Axidava

Why We Weep

In justice to ourself we desire to state that the Cheyenne Sun has villified us and placed us in a false position before the public.

It has stated that while at Rock Creek station, in the early part of the week, we were taken for a peanutter, and otherwise ill-treated at the railroad eating corral and omelette emporium, and that in consequence of such treatment we shed great, scalding tears as large as watermelons. This is not true. We did shed the tears as above set forth, but not because of ill-treatment on the part of the eating-house proprietor.

It was the presence of death that broke our heart and opened the fountains of our great deep, so to speak, when we poured the glucose syrup on our pancakes, the stiff and cold remains of a large beetle and two cunning little twin cockroaches fell out into our plate, and lay there hushed in an eternal repose.

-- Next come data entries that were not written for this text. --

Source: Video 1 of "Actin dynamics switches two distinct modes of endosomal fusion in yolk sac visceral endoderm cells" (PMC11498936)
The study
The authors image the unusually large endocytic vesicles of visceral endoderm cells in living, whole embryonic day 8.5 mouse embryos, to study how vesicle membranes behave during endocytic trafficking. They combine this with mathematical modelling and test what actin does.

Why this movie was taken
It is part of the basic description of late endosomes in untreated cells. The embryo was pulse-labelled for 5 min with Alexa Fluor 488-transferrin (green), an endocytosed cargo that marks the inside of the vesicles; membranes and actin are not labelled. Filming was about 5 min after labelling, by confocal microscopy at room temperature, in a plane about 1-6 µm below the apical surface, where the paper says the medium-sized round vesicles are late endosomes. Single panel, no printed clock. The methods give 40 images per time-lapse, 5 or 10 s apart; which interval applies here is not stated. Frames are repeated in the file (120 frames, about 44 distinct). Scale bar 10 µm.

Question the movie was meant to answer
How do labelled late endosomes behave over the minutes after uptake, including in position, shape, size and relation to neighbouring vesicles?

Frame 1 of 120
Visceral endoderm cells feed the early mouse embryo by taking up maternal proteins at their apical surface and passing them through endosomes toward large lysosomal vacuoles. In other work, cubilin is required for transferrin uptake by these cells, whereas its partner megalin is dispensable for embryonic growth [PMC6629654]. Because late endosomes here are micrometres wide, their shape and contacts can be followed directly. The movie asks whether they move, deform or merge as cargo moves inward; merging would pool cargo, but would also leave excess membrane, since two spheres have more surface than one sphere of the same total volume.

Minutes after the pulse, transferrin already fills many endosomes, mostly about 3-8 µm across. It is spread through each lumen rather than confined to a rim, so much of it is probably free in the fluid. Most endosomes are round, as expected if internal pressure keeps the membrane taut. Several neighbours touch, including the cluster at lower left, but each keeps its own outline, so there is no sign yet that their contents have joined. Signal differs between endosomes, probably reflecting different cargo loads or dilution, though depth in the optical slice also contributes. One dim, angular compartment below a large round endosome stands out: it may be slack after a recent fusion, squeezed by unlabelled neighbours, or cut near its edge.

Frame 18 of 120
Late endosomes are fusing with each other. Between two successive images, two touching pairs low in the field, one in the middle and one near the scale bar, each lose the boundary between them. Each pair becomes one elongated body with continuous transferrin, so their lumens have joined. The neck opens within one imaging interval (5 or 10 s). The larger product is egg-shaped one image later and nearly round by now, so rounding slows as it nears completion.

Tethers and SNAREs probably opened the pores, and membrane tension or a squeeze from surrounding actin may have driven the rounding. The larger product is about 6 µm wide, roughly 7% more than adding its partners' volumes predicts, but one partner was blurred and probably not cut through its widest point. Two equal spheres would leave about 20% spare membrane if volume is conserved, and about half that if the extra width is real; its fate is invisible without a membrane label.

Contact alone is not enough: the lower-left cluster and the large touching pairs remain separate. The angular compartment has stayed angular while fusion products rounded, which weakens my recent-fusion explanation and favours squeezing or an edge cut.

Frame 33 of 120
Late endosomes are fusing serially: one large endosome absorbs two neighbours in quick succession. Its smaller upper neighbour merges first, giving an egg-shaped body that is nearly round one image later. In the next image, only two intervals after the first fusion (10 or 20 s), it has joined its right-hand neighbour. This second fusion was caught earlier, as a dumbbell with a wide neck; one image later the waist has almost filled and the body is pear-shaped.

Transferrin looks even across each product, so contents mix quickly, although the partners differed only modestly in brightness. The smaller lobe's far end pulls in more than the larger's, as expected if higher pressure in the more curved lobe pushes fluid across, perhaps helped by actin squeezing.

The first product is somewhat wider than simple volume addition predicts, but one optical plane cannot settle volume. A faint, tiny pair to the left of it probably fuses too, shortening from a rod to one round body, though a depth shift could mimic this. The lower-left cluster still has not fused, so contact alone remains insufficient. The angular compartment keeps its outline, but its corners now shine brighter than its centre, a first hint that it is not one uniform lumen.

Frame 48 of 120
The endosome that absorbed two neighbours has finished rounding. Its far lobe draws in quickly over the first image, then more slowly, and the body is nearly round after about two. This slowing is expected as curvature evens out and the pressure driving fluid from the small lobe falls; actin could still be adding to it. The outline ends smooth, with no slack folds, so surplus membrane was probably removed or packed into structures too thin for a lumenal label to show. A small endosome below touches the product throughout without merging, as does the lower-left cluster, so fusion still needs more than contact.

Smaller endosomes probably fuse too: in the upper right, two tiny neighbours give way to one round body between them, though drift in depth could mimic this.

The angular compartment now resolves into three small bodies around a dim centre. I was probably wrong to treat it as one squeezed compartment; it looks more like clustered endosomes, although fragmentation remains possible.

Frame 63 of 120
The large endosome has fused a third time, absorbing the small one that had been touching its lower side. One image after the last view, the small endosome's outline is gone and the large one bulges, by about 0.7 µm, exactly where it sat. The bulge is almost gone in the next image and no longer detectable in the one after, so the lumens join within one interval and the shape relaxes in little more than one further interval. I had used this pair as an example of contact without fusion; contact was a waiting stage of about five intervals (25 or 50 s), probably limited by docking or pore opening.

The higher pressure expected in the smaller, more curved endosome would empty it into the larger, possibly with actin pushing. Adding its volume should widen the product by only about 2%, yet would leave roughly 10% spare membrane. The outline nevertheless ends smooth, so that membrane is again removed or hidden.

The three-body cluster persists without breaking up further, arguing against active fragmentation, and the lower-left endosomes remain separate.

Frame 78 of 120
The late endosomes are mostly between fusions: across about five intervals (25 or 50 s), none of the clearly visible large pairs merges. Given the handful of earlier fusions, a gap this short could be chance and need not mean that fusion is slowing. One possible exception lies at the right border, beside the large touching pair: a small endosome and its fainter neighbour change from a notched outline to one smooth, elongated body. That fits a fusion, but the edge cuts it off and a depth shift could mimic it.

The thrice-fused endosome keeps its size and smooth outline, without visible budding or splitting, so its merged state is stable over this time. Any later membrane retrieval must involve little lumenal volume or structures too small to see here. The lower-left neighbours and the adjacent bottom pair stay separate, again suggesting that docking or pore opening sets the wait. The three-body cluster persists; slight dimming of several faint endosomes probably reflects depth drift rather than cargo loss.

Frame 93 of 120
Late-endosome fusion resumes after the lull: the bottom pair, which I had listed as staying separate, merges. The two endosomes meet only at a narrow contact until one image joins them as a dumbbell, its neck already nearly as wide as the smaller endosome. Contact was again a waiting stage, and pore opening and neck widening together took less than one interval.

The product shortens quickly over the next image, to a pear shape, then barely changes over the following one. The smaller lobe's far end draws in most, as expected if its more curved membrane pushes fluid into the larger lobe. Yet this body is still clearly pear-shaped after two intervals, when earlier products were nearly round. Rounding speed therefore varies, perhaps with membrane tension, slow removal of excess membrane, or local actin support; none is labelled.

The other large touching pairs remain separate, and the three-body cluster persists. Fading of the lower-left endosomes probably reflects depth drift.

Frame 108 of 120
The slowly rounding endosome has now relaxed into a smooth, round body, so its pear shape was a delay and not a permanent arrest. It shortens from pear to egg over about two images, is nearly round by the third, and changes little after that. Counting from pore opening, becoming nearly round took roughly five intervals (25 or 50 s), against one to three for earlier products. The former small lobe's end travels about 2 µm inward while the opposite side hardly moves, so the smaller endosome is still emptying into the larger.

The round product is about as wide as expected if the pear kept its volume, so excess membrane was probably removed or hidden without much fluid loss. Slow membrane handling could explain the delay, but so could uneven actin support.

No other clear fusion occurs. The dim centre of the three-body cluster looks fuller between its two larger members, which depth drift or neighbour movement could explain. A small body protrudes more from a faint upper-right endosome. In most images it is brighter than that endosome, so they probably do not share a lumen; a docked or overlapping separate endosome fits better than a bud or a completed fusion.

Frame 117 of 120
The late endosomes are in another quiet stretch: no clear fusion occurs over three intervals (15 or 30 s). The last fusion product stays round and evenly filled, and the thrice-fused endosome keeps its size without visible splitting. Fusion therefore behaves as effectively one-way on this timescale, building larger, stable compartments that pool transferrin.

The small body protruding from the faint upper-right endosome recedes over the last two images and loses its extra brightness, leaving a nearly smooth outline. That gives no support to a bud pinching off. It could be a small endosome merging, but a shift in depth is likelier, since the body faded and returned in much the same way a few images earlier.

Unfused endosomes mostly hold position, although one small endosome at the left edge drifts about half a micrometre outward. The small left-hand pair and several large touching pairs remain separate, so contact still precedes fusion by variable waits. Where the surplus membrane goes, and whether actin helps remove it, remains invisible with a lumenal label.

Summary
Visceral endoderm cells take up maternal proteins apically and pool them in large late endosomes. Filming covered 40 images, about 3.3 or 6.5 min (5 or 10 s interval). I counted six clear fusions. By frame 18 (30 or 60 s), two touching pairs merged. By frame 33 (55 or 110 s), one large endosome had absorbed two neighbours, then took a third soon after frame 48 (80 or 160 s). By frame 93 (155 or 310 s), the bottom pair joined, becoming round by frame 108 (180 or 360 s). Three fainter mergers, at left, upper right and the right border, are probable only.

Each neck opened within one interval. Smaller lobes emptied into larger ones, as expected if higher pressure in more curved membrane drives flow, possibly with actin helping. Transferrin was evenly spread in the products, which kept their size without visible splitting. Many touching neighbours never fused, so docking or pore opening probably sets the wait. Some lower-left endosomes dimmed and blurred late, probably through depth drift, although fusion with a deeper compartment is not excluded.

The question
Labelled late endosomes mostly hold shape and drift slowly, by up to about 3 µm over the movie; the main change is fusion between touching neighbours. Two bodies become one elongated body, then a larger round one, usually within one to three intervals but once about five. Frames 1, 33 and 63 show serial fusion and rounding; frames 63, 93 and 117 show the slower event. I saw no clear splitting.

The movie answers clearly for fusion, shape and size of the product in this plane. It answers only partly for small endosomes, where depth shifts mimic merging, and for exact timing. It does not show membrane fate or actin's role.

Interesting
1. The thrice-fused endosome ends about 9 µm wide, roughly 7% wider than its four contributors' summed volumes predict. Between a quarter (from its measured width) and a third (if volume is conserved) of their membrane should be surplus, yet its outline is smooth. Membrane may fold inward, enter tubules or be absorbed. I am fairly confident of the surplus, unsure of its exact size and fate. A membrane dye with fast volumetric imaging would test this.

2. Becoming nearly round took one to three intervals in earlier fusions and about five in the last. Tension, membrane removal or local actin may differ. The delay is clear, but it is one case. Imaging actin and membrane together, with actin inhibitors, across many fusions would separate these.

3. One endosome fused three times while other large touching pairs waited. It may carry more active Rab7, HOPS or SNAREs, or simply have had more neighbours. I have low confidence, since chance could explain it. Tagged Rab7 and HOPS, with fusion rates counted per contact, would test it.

Death to us is all powerful. The King of Terrors is to us the mighty sovereign before whom we must all bow, from the mighty emperor down to the meanest slave, from the railroad superintendent, riding in his special car, down to the humblest humorist, all alike must some day curl up and die. This saddens us at all times, but more peculiarly so when Death, with his relentless lawn-mower, has gathered in the young anu innocent. This was the case where two little twin cockroaches, whose lives had been unspotted, and whose years had been unclouded by wrong and selfishness were called upon to meet death together. In the stillness of the night, when others slept, these affectionate little twins crept into the glucose syrup and died.

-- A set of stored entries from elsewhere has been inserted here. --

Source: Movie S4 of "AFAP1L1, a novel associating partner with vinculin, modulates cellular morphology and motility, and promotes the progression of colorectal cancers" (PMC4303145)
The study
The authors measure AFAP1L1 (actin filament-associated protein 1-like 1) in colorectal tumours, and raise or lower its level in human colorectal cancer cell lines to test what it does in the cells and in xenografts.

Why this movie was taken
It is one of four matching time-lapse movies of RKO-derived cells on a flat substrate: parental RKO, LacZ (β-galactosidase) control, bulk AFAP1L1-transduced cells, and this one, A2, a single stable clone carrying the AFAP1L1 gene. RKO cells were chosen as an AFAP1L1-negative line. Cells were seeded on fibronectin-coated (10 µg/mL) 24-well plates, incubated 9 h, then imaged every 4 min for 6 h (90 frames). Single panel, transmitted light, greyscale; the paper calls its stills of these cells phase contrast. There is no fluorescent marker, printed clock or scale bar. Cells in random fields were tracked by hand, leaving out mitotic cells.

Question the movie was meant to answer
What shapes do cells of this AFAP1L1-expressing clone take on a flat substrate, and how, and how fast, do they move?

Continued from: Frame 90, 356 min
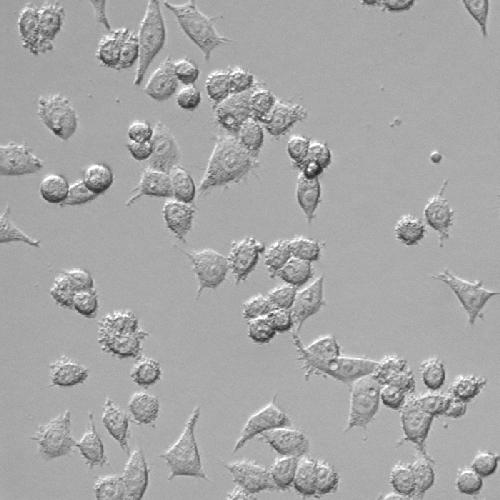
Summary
Cells of this AFAP1L1-expressing clone grip fibronectin, extend processes and contract, probably through integrin adhesion, actin protrusion and myosin tension. At 0 min spindles, compact spiky or blebbed cells and clusters coexist, and all persist at 356 min. Single cells switch between these forms within minutes. Extension usually takes several frames, whereas recoil after an end or contact is lost often takes one or two (160–164, 192–196, 332–336 min). Release is followed by compaction, respreading or repolarisation, so it does not dictate one outcome. Clusters repeatedly split and join (80, 104, 208–212, 316 min).

Mitosis is superimposed on this. Cells withdraw processes, become smooth spheres and divide after a variable time, from about 16 to 36 min; one cell cleaves almost an hour after it first rounded. Divisions recur from 32 to 356 min, and daughters respread through spiky forms. The large isolated spindle of 0 min shows the whole sequence, rounding by 60–64 min and dividing by 76 min.

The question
The movie answers this partly. The shapes are clear: two-ended spindles, teardrops, polygons and thin sheets beside compact, spiky cells (0, 96, 184, 260 and 356 min). Cells move by cycles of protrusion, re-anchoring and recoil, with unstable polarity and little persistence. The lone motile cell travelled a little over two compact-cell diameters in 48 min, then reversed repeatedly. By 192 min its centroid had covered roughly ten diameters of path, shape change included, yet it lay about one diameter from its start; it then attached to a neighbouring group and ended almost where it began. Strongly anchored spindles hardly moved. Without a scale bar I cannot give a speed in µm/h.

The matching movies give a rough comparison, from one field each. Spindles are not special to this clone: parental cells form flat groups with spindles, and LacZ cells include long spindles that stay put for hours. Small isolated objects here, mostly single cells and pairs, are rounder (median length-to-width ratio about 1.4–1.6, against 2.0–2.2 in the parental and 2.0–2.8 in the LacZ field) and shift further per frame (roughly 1.1–2.2 times parental and 1.6–2.5 times LacZ, depending on settings). Bulk AFAP1L1 cells resemble the clone. This fits AFAP1L1 favouring compact, restless cells over stable spindles, but density, cell pairs, shape change and clonal variation also affect these numbers, so cause is not shown.

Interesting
1. Some daughters lie along a retained process (76 and 200 min), so adhesion remnants may guide the division axis, as retraction fibres do in other adherent cells (PMC4910015, PMC7614879). Confidence is low, from two cases. Test: measure division angles against pre-mitotic shape, on micropatterns or after severing the remnant.

2. Slow extension and abrupt recoil suggest that tension exceeds adhesion. I am fairly confident of the pattern, though one tail grew within 4 min (236–240 min), but not of the mechanism; contact-triggered retraction also fits. Test: image paxillin and F-actin with traction force microscopy, faster than every 4 min, with myosin inhibition and AFAP1L1 knockdown.

3. Elongation is often uncoupled from travel: spindles can form while one end stays fixed (64 min), and anchored ones barely move. Since control spindles are also static, AFAP1L1 might raise motility by weakening stable two-ended anchorage. In gastric cancer cells, by contrast, AFAP1L1 overexpression made cells elongate (PMC9835296), so its effect on shape may depend on the cell type. The uncoupling is moderately certain; the AFAP1L1 link is a guess. Test: correlate aspect ratio with displacement cell by cell in many fields of all four lines, excluding mitotic rounding, and use inducible expression.

We hope no one will misrepresent this matter. We did weep, and we are not ashamed to own it. We sat there and sobbed until the tablecloth was wet for four feet, and the venerable ham was floating around in tears. It was not for ourself, however, that we wept. No unkindness on the part of an eating house ever provoked such a tornado of woe. We just weep when we see death and are brought in close contact with it. And we were not the only one that shed tears. Dickinson and Warren wept, strong men as they were. Even the butter wept. Strong as it was it could not control its emotions.

We don’t very often answer a newspaper attack, but when we are accused of weeping till people have to take off their boots and wring out their socks, we want the public to know what it is for.